- _Description of the task_: Set down, please, exactly the lines below that run from the line with "The authors make" to the line with "Why this movie was taken", both lines included.

- _Dataset records_:
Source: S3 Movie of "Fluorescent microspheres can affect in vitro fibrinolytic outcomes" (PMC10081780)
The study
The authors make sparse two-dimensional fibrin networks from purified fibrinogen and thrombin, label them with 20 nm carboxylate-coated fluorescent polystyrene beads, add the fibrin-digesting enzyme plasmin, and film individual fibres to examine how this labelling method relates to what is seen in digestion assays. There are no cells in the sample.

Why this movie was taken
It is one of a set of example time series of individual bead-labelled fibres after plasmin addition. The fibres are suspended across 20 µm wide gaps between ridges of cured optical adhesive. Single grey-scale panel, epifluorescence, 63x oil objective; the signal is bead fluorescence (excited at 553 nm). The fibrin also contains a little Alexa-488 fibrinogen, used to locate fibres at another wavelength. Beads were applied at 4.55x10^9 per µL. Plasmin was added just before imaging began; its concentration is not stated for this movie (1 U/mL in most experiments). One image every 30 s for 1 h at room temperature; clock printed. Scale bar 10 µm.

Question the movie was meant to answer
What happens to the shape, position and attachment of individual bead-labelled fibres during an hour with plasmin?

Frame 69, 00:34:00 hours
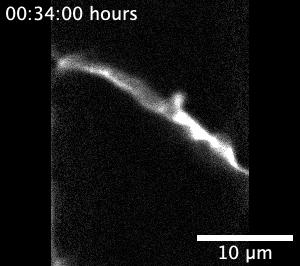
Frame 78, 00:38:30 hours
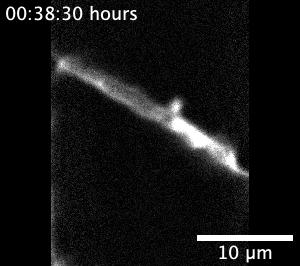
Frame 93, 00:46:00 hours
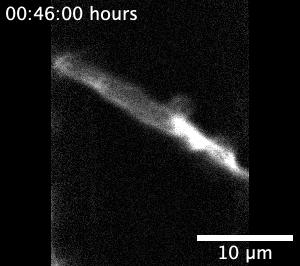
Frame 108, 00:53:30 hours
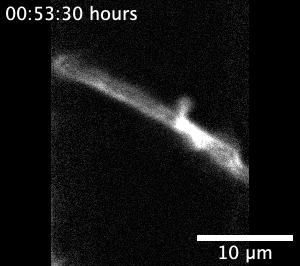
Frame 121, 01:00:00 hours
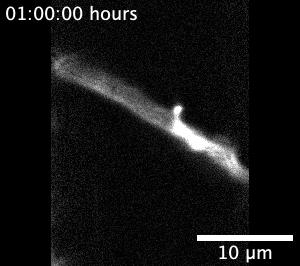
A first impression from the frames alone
Gradual rise in fibre fluctuation with no break may report hidden digestion. Seen: the upper fibre is a thin line at 27:00, then returns to a narrow state less and less, and ends as a band about 2 µm wide, while its end points move little and its total bead signal does not fall (earlier measurement). Known: thinner or less connected fibres bend more easily. Inference: plasmin may keep cutting protofibrils and lower the bending stiffness while beads or remaining protofibrils hold the strand together. The smear width would then be a digestion readout that bead intensity misses, and cutting need not have stalled after 12 minutes.

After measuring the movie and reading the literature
Slackening fibrin fibre blurs wider without breaking
In one bead-labelled fibrin fibre exposed to plasmin, the uncut strand changes over half an hour from a thin line to a 2 µm band that lost focus cannot explain; this fits the already published loss of tension in such fibres, but no plasmin-free control was available and a second uncut fibre did the opposite, so band width is not a simple gauge of digestion.

No plasmin-free, fast-imaging or refocused control exists for this movie, so why the fibre blurs is inferred. What follows concerns one fibre.

A fibrin fibre hangs across a gap, joined at its right end to a fragment of a neighbour that broke and stuck to it. The first reader saw it turn from line to band over the second half hour and proposed that hidden plasmin cutting was softening it.

The broadening is real. Width rises from about 0.65 µm to 1.8-2.2 µm in all three stretches, and no mid-strand frame is narrow after 75. Bead signal changes little, though it drifts down at left and right. Simple defocus fails: blurring a sharp frame to the late width softens both edges, while the real band keeps a crisp lower edge. Two corrections: wide frames occurred earlier, and the ends move. The left node slides and blurs, one anchor arm dims, and node-to-knob distance grows 6-9%.

A strand that loosens while its ends part has lengthened, or its anchor has. That is the state called elongation. The source paper uses this movie as its bundling example, counts 20 of 22 bundled fibres at this bead dose as elongated, and suggests partial digestion with beads holding the fibre together. A 2015 paper reported thermal motion in elongated fibres, absent in taut ones without plasmin. What remains new is only a measured time course in one fibre.

Smear width as a gauge of continuing digestion is not supported. The same strand swelled to 2.3 µm at frame 25 and was thin by frames 28-30. The only other fibre uncut for the hour, in S2, smeared within two minutes, then narrowed and ended as a sharp arch. Digestion cannot run backwards, so width also depends on support, slack and shape; 2% slack suffices for the late band. Added plasmin did not lengthen elongated fibres further in the 2015 study, and the paper's cartoon shows bundled fibres as protected.

Evidence against my own reading: motion should blur both edges, yet only the upper one spreads; and structure in the late band persists over minutes, which hints at a fixed strand within it. No second strand is resolved, but splaying is not excluded. The left anchor and left stretch pass halfway together at frame 63, before the rest, so anchor loosening may matter as much as the strand itself.

Best explanation, about 60%: tension loss in this bundled fibre with a loosening anchor. Fast imaging of slack fibres with and without active plasmin would decide.

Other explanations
(a) Falling bending stiffness from hidden cutting, the reader's reading: 20% as a contributor, under 10% as main cause. For: with assumed diameter and modulus, an intact 100-200 nm fibre would fluctuate only 0.02-0.16 µm rms, a 50 nm, 1 MPa one about 0.65 µm. Against: width fell back within 3 min at frames 25-28, and over the hour in S2. Width does not separate tension, slack, stiffness, anchor and flow.

(b) Anchor loosening as main cause: 25%. For: left stretch and node sharpness first pass halfway at the same frame, 63, before mid and right at 74-76; arm dims. Detrended, blurrier node goes with wider left strand (rho -0.40, p 0.0009). Against: that link weakens after frame 75 (-0.23, p 0.12) and is absent mid-strand (-0.08); the right stretch, next to the knob, is widest.

(c) Splaying into a taut lower strand and looser upper material: 25%, not excluded. For: crisp bright lower edge, persistent structure. Against: no two resolved strands in any single-frame window (two-peak fraction 0 throughout), and only a faint second peak, about 1 µm away, in 2 of 12 late averages; frames 86 and 92 nearly regather.

(d) Focus drift as main cause: 5%. Against: edge test. For some share: median knob sharpness falls and the ridge edge dims about threefold.

(e) Light damage with open shutter: not testable. Paper finds no significant effect on uncut share (p 0.26 and 0.34).

(a), (b) and the best reading can act together, so the numbers are not exclusive.

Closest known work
Nearest: PMC4340865 (opened; passages plus a 12,000-character stretch). Same kind of assay: bead-labelled single fibrin fibres on ridges with plasmin. 29 ± 3% elongate without cleavage and show 'thermal vacillations that were nonexistent in taut fibers not exposed to plasmin', read as lost tension. Same: uncut fibre, fluctuation as a sign of tension loss through partial digestion. Differs: no width-time curve in the parts read; not a bundled fibre. Against the reader: adding more plasmin after an hour, or waiting 24 h, gave no further extension.

Source PMC10081780 (opened): elongation after bundling, no fluctuation time course.
PMC5467299 (opened at passages): review repeating tension loss and lysis resistance.
PMC11703044 (opened at passages): lysis model with tension; no fluctuation readout in passages returned.
Rimi and Helms 2022: known only through the source paper, not opened.

Left as new: only the measured half-hour time course in one bundled fibre.

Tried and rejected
Repeated frames: none. Stage drift: <0.3 px. Uniform defocus: simulated, fails at the lower edge. Frame-wide shake or focus jumps: width is weakly tied to knob sharpness (rho -0.22 to -0.39 over all frames, all p <0.04; -0.13 to -0.28 after 75, none below 0.05), so a minor share remains possible. Splaying test by peak counting and by persistence of structure: inconclusive; peak counting had no positive control. Contour length: traced only in sharp frames over a fixed window, so no growth rate claimed. Stiffness from width: rejected, slack gives the same band. Literature searches for fluctuation as a lysis readout found no direct match.

- _Expected output_:
The authors make sparse two-dimensional fibrin networks from purified fibrinogen and thrombin, label them with 20 nm carboxylate-coated fluorescent polystyrene beads, add the fibrin-digesting enzyme plasmin, and film individual fibres to examine how this labelling method relates to what is seen in digestion assays. There are no cells in the sample.

Why this movie was taken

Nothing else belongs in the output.